## Exercise goal
From the entries, filter out every line that lacks "mixture" and copy the rest.

## Data listing
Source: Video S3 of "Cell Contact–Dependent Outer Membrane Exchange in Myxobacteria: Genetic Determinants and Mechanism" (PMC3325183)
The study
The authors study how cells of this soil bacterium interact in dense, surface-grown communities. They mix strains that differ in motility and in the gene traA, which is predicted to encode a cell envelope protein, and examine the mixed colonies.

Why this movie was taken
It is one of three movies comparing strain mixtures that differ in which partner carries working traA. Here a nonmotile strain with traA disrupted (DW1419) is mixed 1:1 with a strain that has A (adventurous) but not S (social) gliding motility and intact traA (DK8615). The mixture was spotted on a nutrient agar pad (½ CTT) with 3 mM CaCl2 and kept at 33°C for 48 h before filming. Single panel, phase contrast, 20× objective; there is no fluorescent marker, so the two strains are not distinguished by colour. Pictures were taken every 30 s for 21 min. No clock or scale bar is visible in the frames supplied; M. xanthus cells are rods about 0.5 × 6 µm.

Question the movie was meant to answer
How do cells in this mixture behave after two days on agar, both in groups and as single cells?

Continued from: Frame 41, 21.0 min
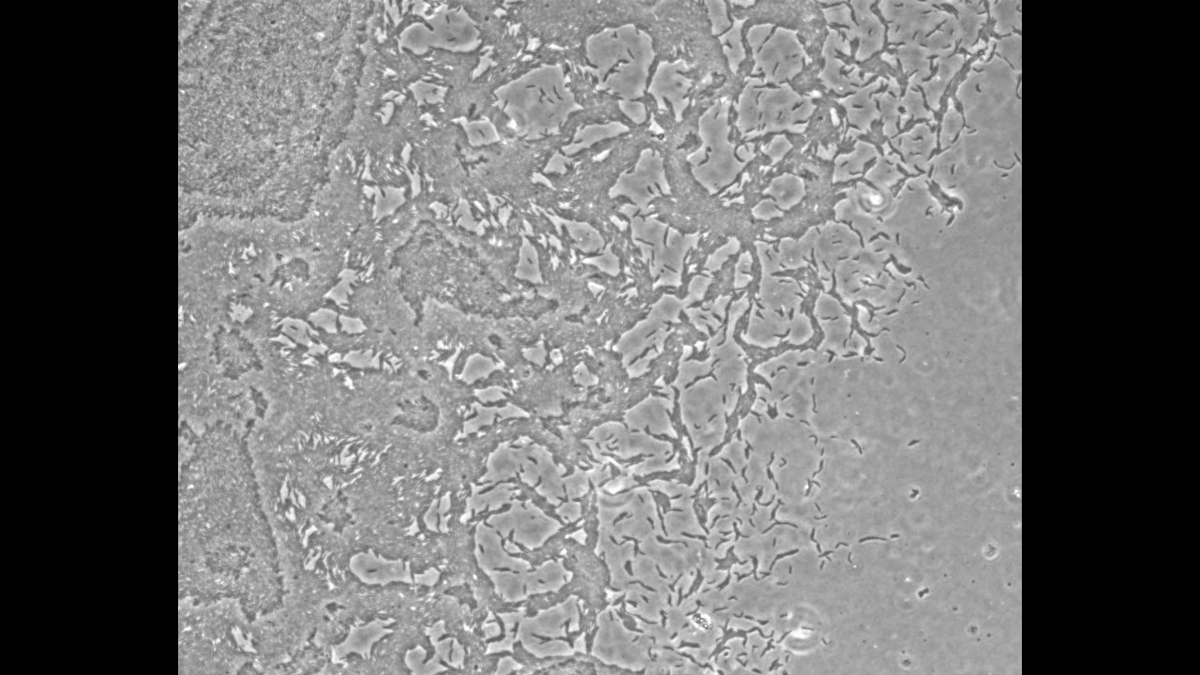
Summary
The motile partner, DK8615, glides by the A system, in which motors in each cell push against the substrate, and needs no pili. DW1419 has no gliding system, so its cells move only if pushed. In this two-day colony, cells constantly rebuilt a network of streams and bare pockets. Growth is too slow to explain this, so gliding, presumably by DK8615, is the likely cause. Cells bridged the crescent gap by about 4.2 min and held that bridge to the end, while other strands loosened or dissolved by 7.9 min. They merged mid-network pockets by 17.3 min and cut one mid-sheet pocket in two by 19.4 min. In the inner sheet, dark spots grew into patches and rings, probably new cell layers. The front gained very little: one flare joined cells just beyond its tip by 9 min and thickened, and that tip group had separated from the stream behind it by 21.0 min.

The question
Groups clearly remain active: the 0.0, 5.2, 13.1 and 18.4 min frames show streams and pockets remade throughout the edge. Single cells are mixed. Most isolated rods that could be tracked moved less than 1 µm in 2.6 min, but roughly one in ten moved more than 3 µm, probably an underestimate because fast rods are harder to follow. One rod left a flare and glided about 19 µm over open agar at 1.8 µm per minute. The farthest rods mostly stayed put to 21.0 min. This fits DK8615 staying motile beside a partner lacking TraA, with many still rods perhaps DW1419, though unlabelled strains prevent assigning movers. The companion movies support the reading: where both partners have traA, the cell groups hold their shapes and only some single rods move, whereas with traA disrupted in the motile partner the edge is remodelled much as here. The first of these fields is sparser, so the comparison is not exact. In later work, a nonmotile strain with matching traA blocked swarming, while one lacking traA did not (PMC3820747).

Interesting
1. *New layers.* Small dark spots in the inner sheet at 5.2 min become larger patches by 13.1 min, some ring-like by 18.4 min. Cells are probably climbing onto neighbours; in other work, layers start where cell alignment is disrupted (PMC11754464). I am fairly confident the patches grow, less so of the cause. Test: height mapping with cell-orientation tracking.

2. *Slits in the sheet.* The bare area in slits and small pockets of the inner sheet rises by about a sixth between 13.1 and 21.0 min with little change of focus. Earlier swings, at 10.5 and 13.1 min, are mostly focus drift and its correction. Cells moving into upper layers or streams may thin the sheet, but the link is a guess. Test: count cells per layer over time with a sparse fluorescent label.

3. *A stable framework.* Several large pockets and trunks keep their positions for 21 min while nearby strands turn over. Slime trails may guide cells along established routes, or immobile DW1419 cells may line them. Persistence is clear; the mechanism is open. Test: label slime and each strain, then track cells along the walls.

## Exercise response
It is one of three movies comparing strain mixtures that differ in which partner carries working traA. Here a nonmotile strain with traA disrupted (DW1419) is mixed 1:1 with a strain that has A (adventurous) but not S (social) gliding motility and intact traA (DK8615). The mixture was spotted on a nutrient agar pad (½ CTT) with 3 mM CaCl2 and kept at 33°C for 48 h before filming. Single panel, phase contrast, 20× objective; there is no fluorescent marker, so the two strains are not distinguished by colour. Pictures were taken every 30 s for 21 min. No clock or scale bar is visible in the frames supplied; M. xanthus cells are rods about 0.5 × 6 µm.
How do cells in this mixture behave after two days on agar, both in groups and as single cells?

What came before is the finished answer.